Copy out exactly the lines below that run from the one holding "It is one of" to the one holding "Continued from: Frame 160, 50.1 s", keeping both of those lines and no others.
### Dataset records ###
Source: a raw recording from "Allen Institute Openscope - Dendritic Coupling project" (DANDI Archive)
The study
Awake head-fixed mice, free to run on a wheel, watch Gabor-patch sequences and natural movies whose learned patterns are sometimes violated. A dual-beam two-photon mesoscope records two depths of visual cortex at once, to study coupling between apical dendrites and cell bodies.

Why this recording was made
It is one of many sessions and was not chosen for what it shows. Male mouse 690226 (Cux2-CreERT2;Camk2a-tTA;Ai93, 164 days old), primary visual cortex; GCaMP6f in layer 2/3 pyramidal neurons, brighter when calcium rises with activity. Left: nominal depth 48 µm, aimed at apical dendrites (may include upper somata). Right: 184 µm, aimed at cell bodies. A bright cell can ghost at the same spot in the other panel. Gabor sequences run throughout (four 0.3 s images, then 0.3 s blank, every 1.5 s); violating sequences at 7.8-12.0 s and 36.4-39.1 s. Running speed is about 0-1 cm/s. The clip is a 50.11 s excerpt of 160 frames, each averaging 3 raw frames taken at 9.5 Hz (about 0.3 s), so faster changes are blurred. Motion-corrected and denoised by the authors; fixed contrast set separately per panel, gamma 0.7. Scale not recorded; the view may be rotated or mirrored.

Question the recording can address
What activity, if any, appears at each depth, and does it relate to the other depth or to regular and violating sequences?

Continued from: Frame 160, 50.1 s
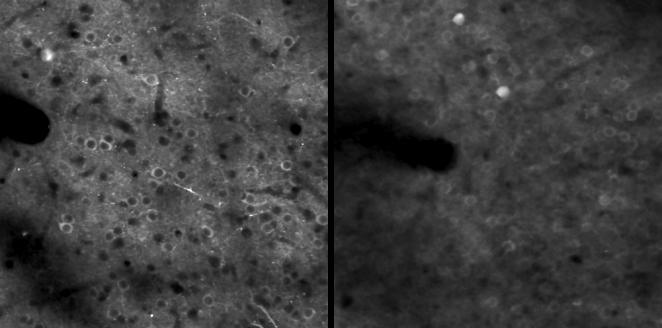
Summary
Layer 2/3 pyramidal neurons combine visual drive with long-range input to their apical tufts. Spikes and strong dendritic depolarization admit calcium, which GCaMP6f reports; most isolated single spikes go undetected in such population imaging [PMC8060029]. Here, activity was sparse and passed between neurons in brief transients, but small groups switched on together more often than chance, most clearly at 5.4 s, when about a tenth of active sites at each depth rose in one frame.

The upper-right shallow neuron burst repeatedly (0.9-5, 8.2-8.8, 10.4, 14.5, 18.0 and 23.3-25.8 s, then near 30, 33-34 and 39 s). Calcium filled its soma and proximal dendrites, fitting back-propagating spikes, and usually left the dendrites first. A bottom-edge shallow neuron rose with it at 2.5, 18.0, 23.3-24.0, 30, 33 and 39 s, but fired without it at 47.9 s.

Deep somata flared in changing sets, for example at 8.5, 15.4 and 27.4 s. Shallow dendrite-like segments also lit without visible active somata, notably at 2.2, 10.7-11.0, 33.7 and 49.8-50.1 s.

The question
Partly answered. Both depths clearly show sparse activity: shallow somata, dendrites and probable axonal puncta (8.5, 27.4, 50.1 s), and deep somata (8.5, 15.4, 27.4 s). Within the shallow plane, soma and proximal dendrites are clearly active together at 8.5 s. New transients at the two depths tended to start in the same frames (r about 0.55), though faint ghosting adds to this.

Coupling of a particular deep soma to a shallow tuft is not shown. The top deep cell and the curved shallow process rose together at 10.7 s, but outside that event their signals were uncorrelated (r about 0), and no trunk was traced.

Deep transients started about half as often in the first 0.3 s of each 1.5 s sequence as later in it, so the deep population weakly followed the regular sequences; the shallow plane showed only a hint of this. Neither violating period (7.8-12.0, 36.4-39.1 s) produced a population surge: new transients were slightly more frequent, but no more than shifted time windows gave. The same count did jump when Gabors replaced a blank screen in another session of this mouse. Two violations cannot exclude small or cell-specific responses.

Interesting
1. The upper-right and bottom-edge shallow neurons were co-active at least six times, more than time-shifted data predict (r 0.49). They probably share input or arousal state (moderate confidence; the pair was picked after viewing), but the upper-right cell's solo bursts and the bottom cell's at 47.9 s show the link is not obligatory. Full-session correlations with running and pupil size as covariates would test this.

2. The curved process, vertical segment and pieces beside the central vessel lit together at least eight times, including 2.2, 7.6, 11.0, 14.2, 17.3, 30.9 and 33.7 s. They are very probably branches of one neuron (r about 0.9), but whether local events or back-propagating spikes drive them is unknown. A structural z-stack to trace the parent, then faster soma-dendrite imaging, would decide.

3. The top deep neuron stays bright, with no dark nucleus, yet its dendrite brightens and dims (10.7, 13.9, 15.1, 27.7 s). It is probably active with heavy GCaMP expression (moderate confidence), so its calcium handling may be abnormal. Unsaturated imaging over days and post-hoc staining for nuclear GCaMP and cell health could test this.
###
#### Finished exercise
It is one of many sessions and was not chosen for what it shows. Male mouse 690226 (Cux2-CreERT2;Camk2a-tTA;Ai93, 164 days old), primary visual cortex; GCaMP6f in layer 2/3 pyramidal neurons, brighter when calcium rises with activity. Left: nominal depth 48 µm, aimed at apical dendrites (may include upper somata). Right: 184 µm, aimed at cell bodies. A bright cell can ghost at the same spot in the other panel. Gabor sequences run throughout (four 0.3 s images, then 0.3 s blank, every 1.5 s); violating sequences at 7.8-12.0 s and 36.4-39.1 s. Running speed is about 0-1 cm/s. The clip is a 50.11 s excerpt of 160 frames, each averaging 3 raw frames taken at 9.5 Hz (about 0.3 s), so faster changes are blurred. Motion-corrected and denoised by the authors; fixed contrast set separately per panel, gamma 0.7. Scale not recorded; the view may be rotated or mirrored.

Question the recording can address
What activity, if any, appears at each depth, and does it relate to the other depth or to regular and violating sequences?

Continued from: Frame 160, 50.1 s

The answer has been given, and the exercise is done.